¿Necesita el Perú menos municipalidades para prestar mejores servicios?
El Perú tiene 196 municipalidades provinciales y 1,695 distritales. Sin embargo, la población está distribuida de manera muy desigual: más de la mitad de los municipios tiene menos de 5,000 habitantes, 607 tienen menos de 2,000 y apenas 184 concentran el 70% de la población nacional.
Esta fragmentación plantea una pregunta sobre la escala del Estado local: ¿todos los distritos cuentan con suficientes recursos y capacidades para funcionar como gobiernos independientes y prestar servicios de calidad?
Una administración distinta cada pocas cuadras
La división municipal implica que cada gobierno local mantenga su propia estructura administrativa, procedimientos y sistemas. Para ciudadanos y empresas que operan en varios distritos, esto puede significar plataformas, canales de atención y criterios de fiscalización diferentes.
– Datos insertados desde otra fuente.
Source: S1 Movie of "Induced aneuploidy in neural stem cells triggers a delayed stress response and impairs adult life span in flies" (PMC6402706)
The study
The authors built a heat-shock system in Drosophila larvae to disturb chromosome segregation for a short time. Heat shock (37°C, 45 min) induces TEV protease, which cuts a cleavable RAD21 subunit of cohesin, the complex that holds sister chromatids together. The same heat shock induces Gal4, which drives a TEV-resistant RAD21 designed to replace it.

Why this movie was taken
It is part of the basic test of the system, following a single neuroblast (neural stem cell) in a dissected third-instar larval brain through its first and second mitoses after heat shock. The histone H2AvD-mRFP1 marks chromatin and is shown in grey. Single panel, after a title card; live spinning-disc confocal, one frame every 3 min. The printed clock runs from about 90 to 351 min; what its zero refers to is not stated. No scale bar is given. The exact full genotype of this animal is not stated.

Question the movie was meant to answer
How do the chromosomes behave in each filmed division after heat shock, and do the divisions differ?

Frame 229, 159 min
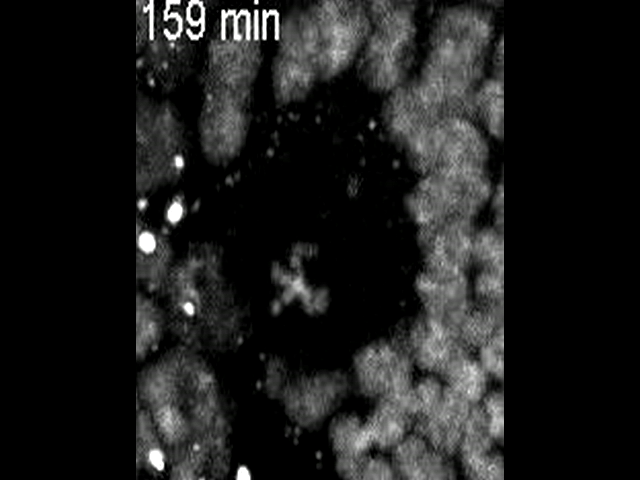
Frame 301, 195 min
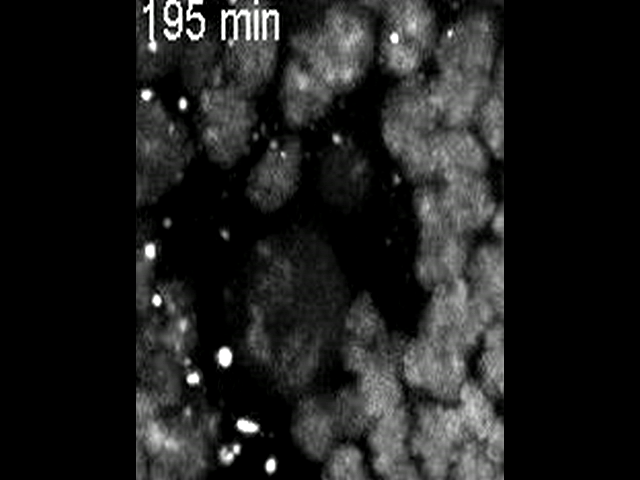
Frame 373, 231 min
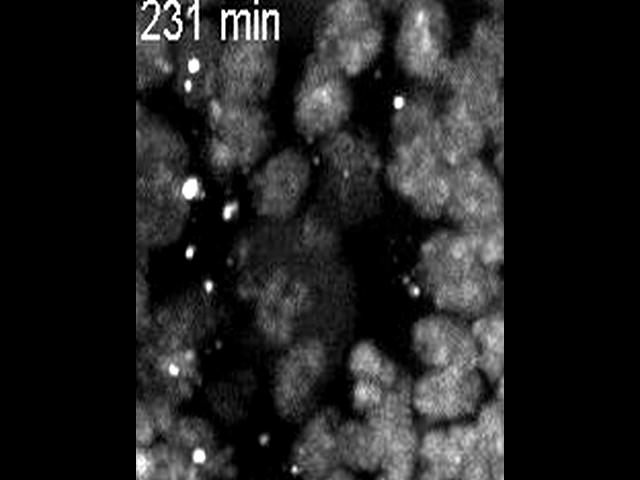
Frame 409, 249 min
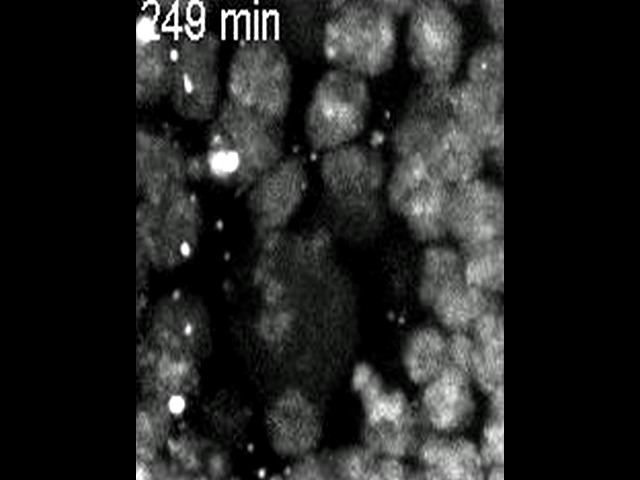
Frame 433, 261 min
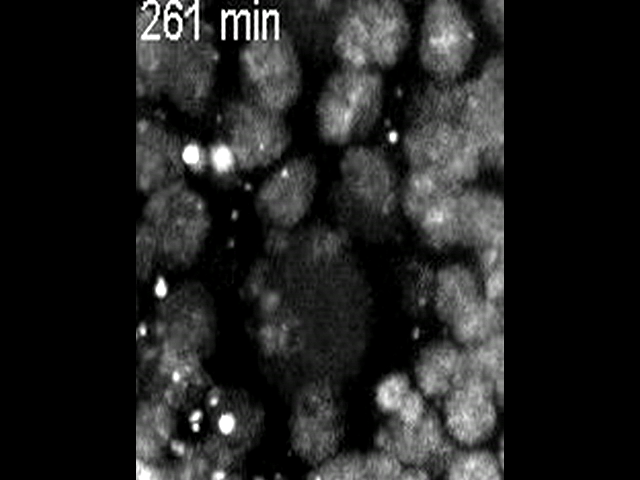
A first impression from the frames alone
Division axis appears to turn by a large angle between consecutive divisions. Seen: on leaving the first mitosis (159-165 min) the main chromatin mass moves away from a faint distant patch, and a faint nucleus appears by 174-177 min on that patch's side. In the second mitosis the two sets part almost at right angles to that line; I judge by eye roughly 70 degrees in the image plane. Established: neuroblasts normally keep nearly the same axis over successive divisions, set by apical polarity and the centrosome retained there. Inference: a 50-min arrest, collapse of chromatin to one pole, or a long interphase may erase the remembered axis. This would be a cell-polarity consequence of a chromosome error. Rotation of the cell or tissue, or misidentifying the first daughter, could mimic it.

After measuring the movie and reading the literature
Stem cell's division axis turn is unproven
In one fly neural stem cell the second division seems to point 50 to 65 degrees away from the first, but the first daughter's birth is never seen, and five of seven other treated stem cells changed by 35 degrees or less, with the other two hard to measure.

The test that would settle this, 3D imaging with membrane, centrosome or apical markers beside a heat-shocked control without TEV, cannot be run on these files. What follows concerns one cell and a small comparison.

A larval neuroblast normally buds its small daughters from nearly the same side in successive cycles. The first reader suggested that this memory fails after cohesin cleavage because two filmed divisions differ by about 70 deg.

The second division is clear: the plate stands upright and the sets part horizontally, 2 deg from the image x axis. The first is not. The cell leaves a roughly 50-min arrest and one chromatin mass moves down-left, but no sister mass is seen at 159-168 min. Two weak cues place the daughter at upper right: the reversed retreat of the main mass (50-59 deg) and a faint nucleus there from about 174 min (62-69 deg). Other nuclei appear at about 95 and -60 deg. The second daughter, a positive control, is brilliant at birth; the candidate is several times dimmer and brightens later, as a nucleus drifting into focus would, though few chromosomes could also make it dim. The movie jumps in position and contrast at 156-159 min, where the axis would be read. Neighbours rotate only about 8 deg, so rotation does not remove the difference. A change of 50-67 deg exists only if the candidate is the daughter, which is not shown.

In the whole-lobe movie, 0 of 5 readable neuroblasts changed by more than 35 deg (2, 20, 24, 30, 35). Only two of these have late, well-separated sets at both divisions. Against my reading, a dim sixth cell gave 59 deg, a seventh may have tilted towards the optical axis, and in two of three cells the first change exceeded the next (30 then 15, 24 then 7; the third 2 then 14). The paper's Fig 2A neuroblast keeps nearly one axis through three divisions by eye. These values overlap those of unperturbed neuroblasts in PMC6138640 (24 +/- 15 deg in 3D), where large deviations follow a displaced daughter; here no such displacement was shown. Comparing 2D with 3D is approximate.

The source text, Figs 2 and 4 and S1, S4 and S5 Figs do not measure division axis. Seen: a horizontal second axis and a partial retreat in the first. Untested: the first axis itself, and any cause. Loss of axis memory through cohesin loss is not supported, though five cells cannot exclude a rare event. If the turn is real, ordinary, already described variation is the likelier reason.

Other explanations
1. Real turn within known variation, including following a displaced last-born daughter: about 36%. For: PMC6138640 gives 24 +/- 15 deg in unperturbed cells, its most misaligned cases explained by daughter movement. Against: 50-67 deg is well above that mean, and nuclei in the candidate's region still lie about 53-62 deg from horizontal at 318 min (by eye, identity not secure), so no shift of the daughter to the new axis was shown.

2. Real turn caused by cohesin loss, the long arrest or aneuploidy: about 8%; untested. For: this cell's arrest of roughly 50 min, and S2 cells A and D plus the first-larger-than-second trend in 2 of 3 cells, all weak. Against: 5 of 5 readable S2 cells changed by 2-35 deg; the Fig 2A cell keeps nearly one axis (by eye).

3. Tissue rotation alone: about 2%. Against: about 8 deg.

4. Projection alone: about 4%. If both axes tilted the same way by 30-45 deg, an image-plane 62 deg would be about 53-43 deg in 3D (my geometry, no z data). The second plate looks edge-on, which leaves little room; if only the first axis tilts, the 3D angle is larger.

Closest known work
PMC6138640 (Loyer and Januschke 2018; opened) is nearest. Same: consecutive divisions of larval neuroblasts in cultured brains. Axis change 24 +/- 15 deg (n=37) or 18 +/- 14 (n=35) without ablation; 36 +/- 20 after last-born daughter ablation; 33 +/- 26 in sas4; 59 +/- 14 in nine misoriented second divisions. Highly misaligned unperturbed divisions follow a moved daughter. Differs: 3D, membrane and polarity markers, no cohesin loss. Left as new: only the untested link to cohesin loss.
PMC2828920 (tried from memory; not in the collection).
PMC6168270 (not opened): cohesin decay; abstract does not mention axis.
PMC4660220 (not opened): checkpoint in aurA and sas-4 neuroblasts; abstract does not mention axis memory.
Seven searches found no paper on axis memory after cohesin cleavage.

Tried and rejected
Chromatid-scatter PCA as first-spindle axis: not reproducible. Tissue rotation: about 8 deg. Automated track of the candidate daughter: rejected after frame 367, it switches nuclei. Backward track to its birth: slid onto bright right-hand neighbours. Neighbour-nucleus aspect in the main movie: too few objects (all). S2 cells B, E, G, K, M: no usable pair; C and N not montaged. S2 D (59 deg) and A (face-on second plate): unreliable, but reported, as neither supports a small change. Candidate S2 cells were chosen by eye and seeds placed by eye; S2 angles were not corrected for rotation or pixel aspect (h/w about 1.1).

El problema también aparece en la infraestructura. Una avenida que atraviesa varios distritos puede requerir que cada municipalidad prepare expedientes, contrate obras, movilice maquinaria y supervise por separado. El resultado puede ser una misma vía con distintos estándares de mantenimiento según el distrito por el que atraviesa.
Algo similar ocurre con agua, saneamiento y desarrollo urbano: la infraestructura funciona a escala metropolitana, pero su ejecución puede requerir coordinación entre distintas autoridades.
Descentralización sin suficientes capacidades
La descentralización buscó acercar las decisiones públicas al ciudadano. Desde 2002, el Estado transfirió progresivamente funciones hacia gobiernos regionales y locales, proceso que se aceleró desde 2007.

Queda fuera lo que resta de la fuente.